How to Paint 7 Easy Underwater Textures & Patterns

Cue up “Under the Sea” and break out your art supplies, because it’s time to learn how to paint underwater textures and patterns! Underwater patterns

Photos and artwork via CakeSpy

Creating underwater patterns and textures with paint is easy, gratifying, and fun to do. It is also appropriate for a number of different types of media. While watercolor is used in the examples below, these methods can just as easily be used with acrylic or gouache, or even with colored pencil or drawing media as well.

With these patterns, you can explore and create underwater textures!

1. Choppy water

If you want a water texture that has a little bit more choppiness, it’s as simple as scalloped lines. Really!

Step 1:

Scalloped lines for waves Paint a scalloped line or two.

Step 2:

Choppy water Continue to create even rows of scalloped lines with some negative space in between the rows, or break up the lines and create them in irregular formations to break up the space.

2. Calm waves

Want to paint a groovy wave pattern?

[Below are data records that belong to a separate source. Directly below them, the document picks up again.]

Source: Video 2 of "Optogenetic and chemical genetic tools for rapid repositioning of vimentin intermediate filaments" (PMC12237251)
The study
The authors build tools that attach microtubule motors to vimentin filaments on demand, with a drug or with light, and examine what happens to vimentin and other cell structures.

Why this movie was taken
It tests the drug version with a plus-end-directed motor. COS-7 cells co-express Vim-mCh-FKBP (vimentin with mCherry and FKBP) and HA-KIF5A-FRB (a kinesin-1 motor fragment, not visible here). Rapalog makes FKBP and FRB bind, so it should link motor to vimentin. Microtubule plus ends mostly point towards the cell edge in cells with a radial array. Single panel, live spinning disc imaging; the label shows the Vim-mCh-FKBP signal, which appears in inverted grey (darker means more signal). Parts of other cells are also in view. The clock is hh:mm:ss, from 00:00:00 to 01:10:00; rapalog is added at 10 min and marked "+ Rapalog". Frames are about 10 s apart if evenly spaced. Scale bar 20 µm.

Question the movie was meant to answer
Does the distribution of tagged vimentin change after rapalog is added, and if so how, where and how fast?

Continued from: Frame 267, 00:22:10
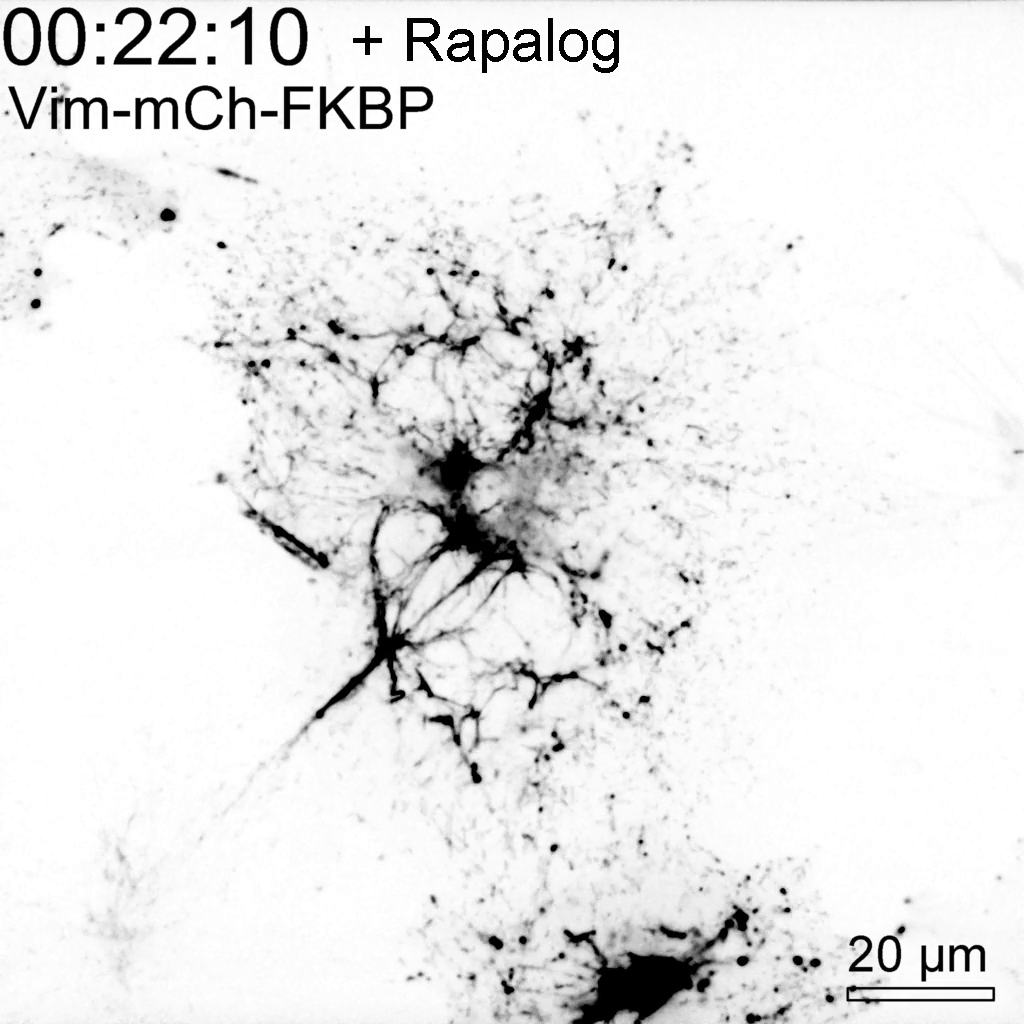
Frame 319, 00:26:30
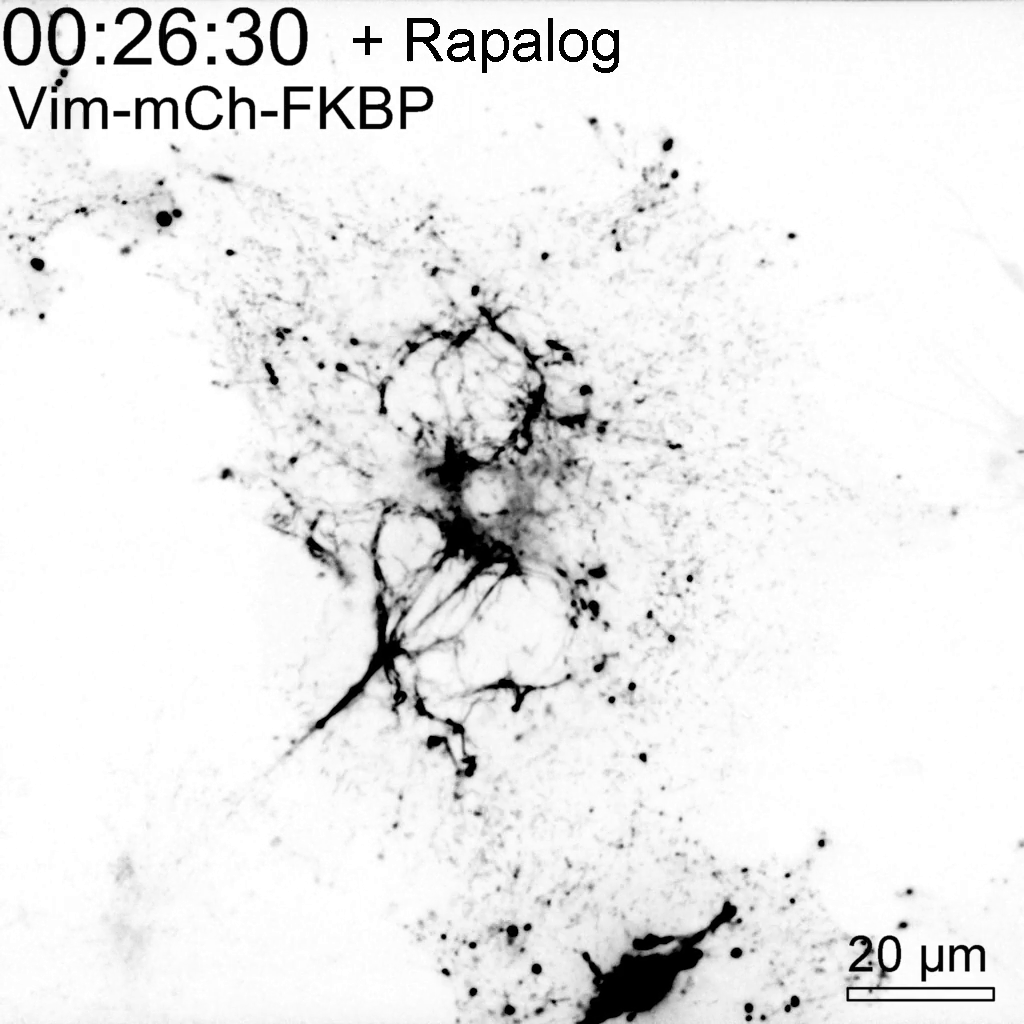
The vimentin network is losing its outer meshwork first, leaving sparse, compact aggregates there, while much of the finer material nearer the core remains. Between the core and the side margin, the radial filaments thin out, mostly after 24:20, and the fine branches of the upper arches disappear. Denser dots build up in the far outer extension, about 45-50 µm from the core, and one reaches the opposite side apex more than 60 µm out. Faint specks now also occupy that formerly vimentin-poor cytoplasm. This fits plus-end transport of freed vimentin.

The compacted side bundle, straight until 24:20, shortens and frays into loose wavy strands. Motor pulling may have broken its anchorage, though a change in the margin itself could also release it. The thin outer part of the tapering process fades, while its thick base and the node hold.

The juxtanuclear clumps look slightly smaller, a first hint of central loss. The remaining upper bundles form a ring about 20 µm across, and the node's bundles arch around a second vimentin-poor space on the other side of the hazy centre. Either could be a cage around a nucleus; without a DNA label this is a guess.

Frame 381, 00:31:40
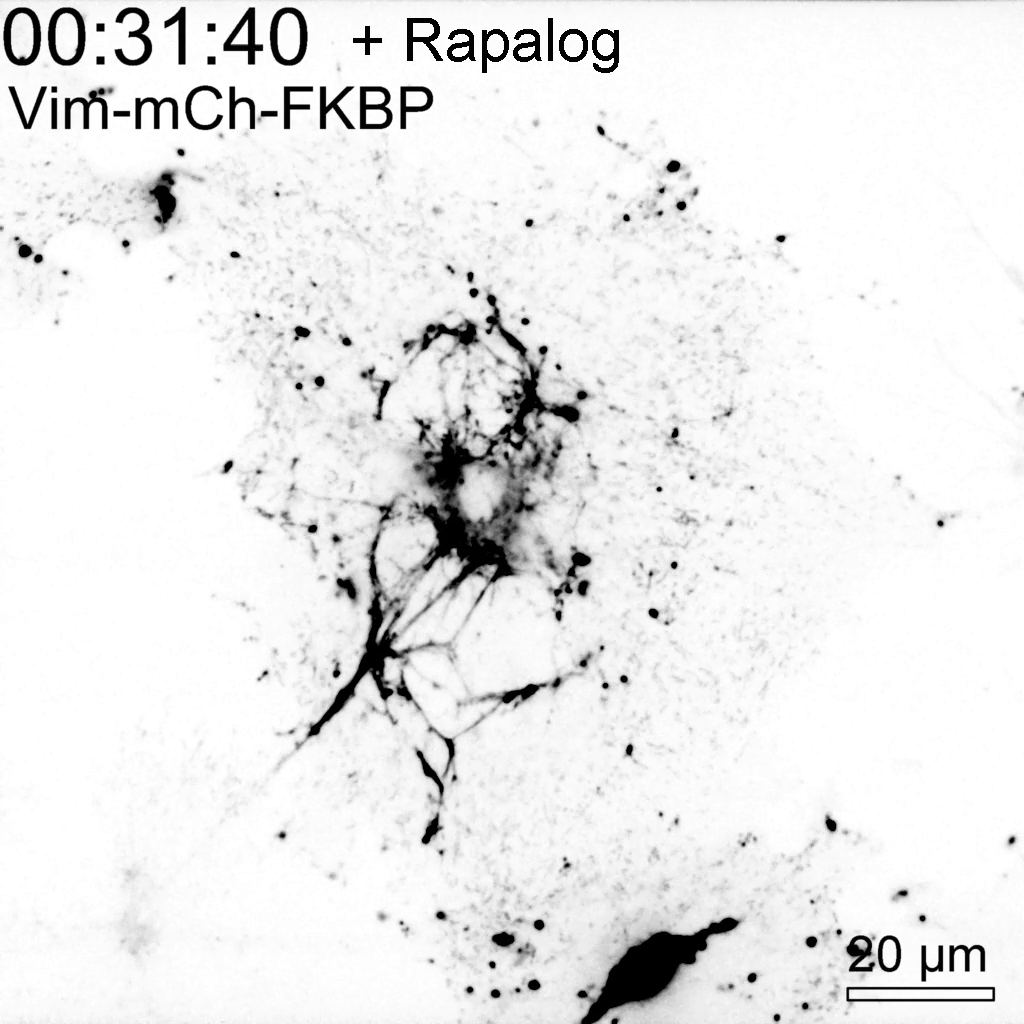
Recruited kinesin-1 is probably now deforming vimentin that stays attached to the core, as well as carrying loose fragments outward. Toward the side apex, the share of vimentin lying more than 40 µm from the core rises from about 18% to 24%, while the zone 10-25 µm out falls from about half to 38%. Vimentin is therefore moving toward the outer cytoplasm, not only condensing in place.

The lower bundle chain, still tethered to the node, straightens and its tip moves outward about 10 µm, with a faster step at the end. The neighbouring bundle draws out into a longer, straighter strand. Averaging roughly 2 µm/min, the tip moves far slower than kinesin-1 carrying free cargo, as expected if elastic, crosslinked filaments load the motors.

The upper ring opens as its bundles separate, and a dense, outward-pointing clump forms on its flank. The frayed side bundle shrinks to a compact remnant. Between the juxtanuclear clumps, the vimentin-poor gap widens and the haze beside it becomes patchy, a modest central loss, though the clumps hold.

The neighbour's mass pulls in its branches and becomes a smooth spindle, while dots in the third cell merge into a larger aggregate. Motor-bearing vimentin therefore compacts as well as moves outward, perhaps because entanglement prevents dispersal.

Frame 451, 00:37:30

Just paint some wavy lines.

Step 1:

Wavy lines Paint a wavy line or two.

Step 2:

Continue to create even rows of wavy lines with some negative space in between the rows, or break up the lines and create them in irregular formations to break up the space. Experiment with the size of the waves or the width of the lines to customize this simple pattern! Wavy lines Note: With both of the above patterns, you can easily make them unique by playing with a background color, the thickness of lines or even the colors you use to paint. Explore and see how to make these simple patterns perfect for your project!

3. Seaweed

Creating a seaweed pattern makes for a great backdrop for an undersea painting, and it’s incredibly easy to do.

Step 1:

Seaweed pattern Paint a few wavy, freeform upright shapes; almost as if you’re painting a very wavy flower stems but not putting flowers on top.

Step 2:

Repeat, making wavy seaweed shapes of different widths and heights to create visual interest. Some may have multiple tendrils coming off of the same stalk. Seaweed pattern

4. Coral

This simple coral shape is similar to making a seaweed shape, but with a few distinctions.

Step 1:

Coral pattern Start similarly to how you did making seaweed, by painting a few freeform stalks with rounded edges. In the case of coral, you can feel free to make the stalks more rounded. I prefer them thinner, but choose your own adventure!

Step 2:

Coral pattern From the initial stalk, allow several other free form stalks with rounded edges to branch off of it. Make some shorter and some longer to create an interesting visual.

Step 3:

Coral pattern If desired, add a background color or additional colors to your coral pattern. Pretty!

5. Scales

Whether you’re painting fish or mermaids, it’s handy to know how to paint scales.

Step 1:

Create a scalloped line, just as you did to create choppy waves above.

Step 2:

Scalloped lines Create a second scalloped line directly below the first, but stagger it so that the scallops have an alternating pattern.

Step 3:

Continue creating rows as detailed above. Adjust as you see fit! I like to fill in the lines with layers of color, or to use a background color below the scales to create more texture. Scale pattern

6. Starfish

I find this to be one of the easiest yet most gratifying underwater patterns to create. Do it like so:

Step 1:

Starfish outline Paint a languid, rounded-edge star. Don’t worry about it being perfectly symmetrical. You may choose to leave it as an outline or to fill it in with paint. Just like that, you have a starfish!

Step 2:

You can add as many as you like to create a pattern. I like to use a few different colors and create the starfish in a few different sizes to create a more visually interesting pattern. Starfish pattern

7. Sand dollars

Sand dollars make for a pretty pattern and build upon the same shape you used to create a starfish above. Here’s how to do it:

Step 1:

Sand dollar pattern Paint a series of circles in whatever sizes and colors you’d like.

Set 2:

Sand dollar pattern Within each circle, paint an outline of a starfish shape as detailed above.

Step 3:

Sand dollar pattern Paint the space outside of the starfish shape with a second coat of paint, so that the star shape is left slightly lighter than the rest of the sand dollar. Continue until you’ve finished all of the sand dollars.